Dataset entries
◆ ◆ ◆ ◆
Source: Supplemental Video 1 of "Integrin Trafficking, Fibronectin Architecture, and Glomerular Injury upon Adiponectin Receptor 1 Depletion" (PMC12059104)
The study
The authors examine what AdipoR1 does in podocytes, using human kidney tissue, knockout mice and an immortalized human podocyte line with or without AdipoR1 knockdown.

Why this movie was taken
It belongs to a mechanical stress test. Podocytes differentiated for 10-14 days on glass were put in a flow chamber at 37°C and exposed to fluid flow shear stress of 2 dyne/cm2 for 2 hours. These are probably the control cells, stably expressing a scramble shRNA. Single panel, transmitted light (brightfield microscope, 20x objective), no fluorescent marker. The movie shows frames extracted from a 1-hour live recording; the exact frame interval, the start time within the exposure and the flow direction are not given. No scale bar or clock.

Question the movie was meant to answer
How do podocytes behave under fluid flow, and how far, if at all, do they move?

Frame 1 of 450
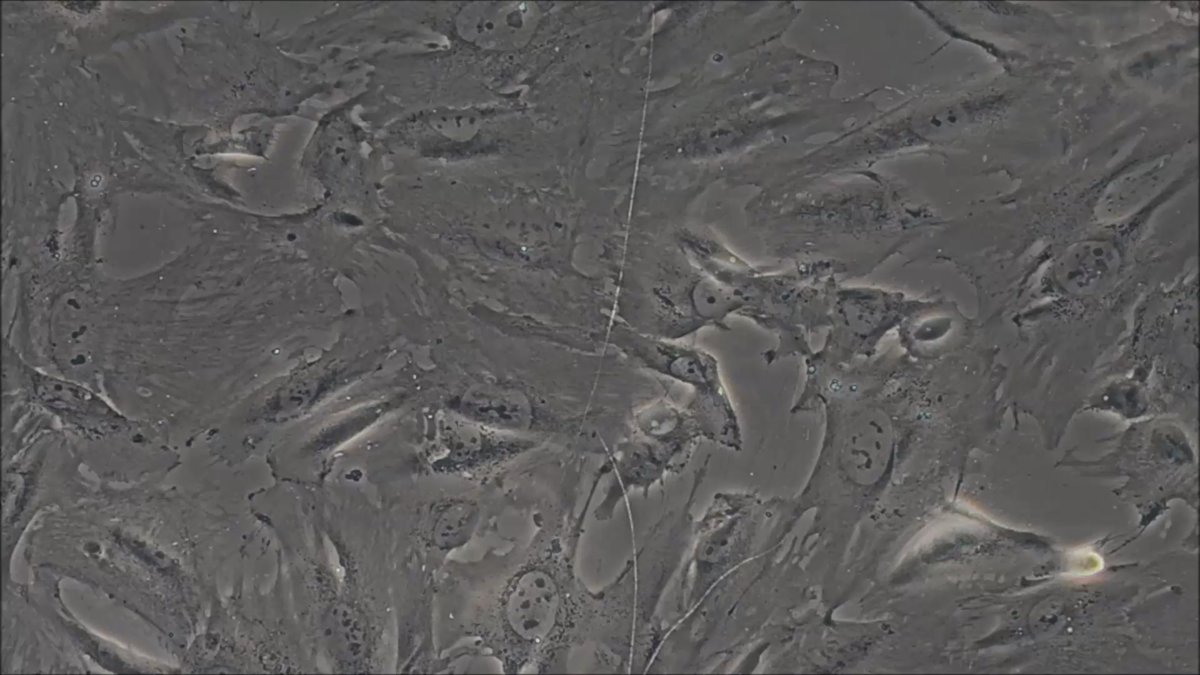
These are cultured human podocytes, the cells that wrap glomerular capillaries and normally resist filtrate flow by anchoring interdigitating foot processes to the basement membrane through integrin adhesions tied to actin. In a dish they form no true foot processes or slit diaphragms, so this assay isolates how well adhesions and cytoskeleton hold a cell on glass under 2 dyne/cm2 of shear. These are probably scramble controls, whose AdipoR1 should be intact.

At the start the podocytes form a nearly confluent sheet of very large, thin, overlapping cells, as expected after differentiation. Their nuclei are oval with several dark nucleoli, surrounded by granules that are probably lysosomes, mitochondria or lipid droplets. Fine parallel striations through many cell bodies suggest actin stress fibres, the tension-bearing cables that end at adhesions. The cells point in varied directions, so the sheet shows no obvious common alignment with flow.

Cell-free gaps interrupt the sheet. Some edges curve smoothly inward between anchor points, as edges under contractile tension do, while others carry short pointed processes. One thicker, bright-edged cell beside the lower gap may be less spread or partly retracted. Because the start time within the exposure is unknown, this may not be an unstressed baseline, and one frame cannot show movement.

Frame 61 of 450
◆ ◆ ◆ ◆
▸ Task statement:
Print every record exactly, without the pictures.

▸ Output of the exercise:
Source: Supplemental Video 1 of "Integrin Trafficking, Fibronectin Architecture, and Glomerular Injury upon Adiponectin Receptor 1 Depletion" (PMC12059104)
The study
The authors examine what AdipoR1 does in podocytes, using human kidney tissue, knockout mice and an immortalized human podocyte line with or without AdipoR1 knockdown.

Why this movie was taken
It belongs to a mechanical stress test. Podocytes differentiated for 10-14 days on glass were put in a flow chamber at 37°C and exposed to fluid flow shear stress of 2 dyne/cm2 for 2 hours. These are probably the control cells, stably expressing a scramble shRNA. Single panel, transmitted light (brightfield microscope, 20x objective), no fluorescent marker. The movie shows frames extracted from a 1-hour live recording; the exact frame interval, the start time within the exposure and the flow direction are not given. No scale bar or clock.

Question the movie was meant to answer
How do podocytes behave under fluid flow, and how far, if at all, do they move?

Frame 1 of 450
These are cultured human podocytes, the cells that wrap glomerular capillaries and normally resist filtrate flow by anchoring interdigitating foot processes to the basement membrane through integrin adhesions tied to actin. In a dish they form no true foot processes or slit diaphragms, so this assay isolates how well adhesions and cytoskeleton hold a cell on glass under 2 dyne/cm2 of shear. These are probably scramble controls, whose AdipoR1 should be intact.

At the start the podocytes form a nearly confluent sheet of very large, thin, overlapping cells, as expected after differentiation. Their nuclei are oval with several dark nucleoli, surrounded by granules that are probably lysosomes, mitochondria or lipid droplets. Fine parallel striations through many cell bodies suggest actin stress fibres, the tension-bearing cables that end at adhesions. The cells point in varied directions, so the sheet shows no obvious common alignment with flow.

Cell-free gaps interrupt the sheet. Some edges curve smoothly inward between anchor points, as edges under contractile tension do, while others carry short pointed processes. One thicker, bright-edged cell beside the lower gap may be less spread or partly retracted. Because the start time within the exposure is unknown, this may not be an unstressed baseline, and one frame cannot show movement.

Frame 61 of 450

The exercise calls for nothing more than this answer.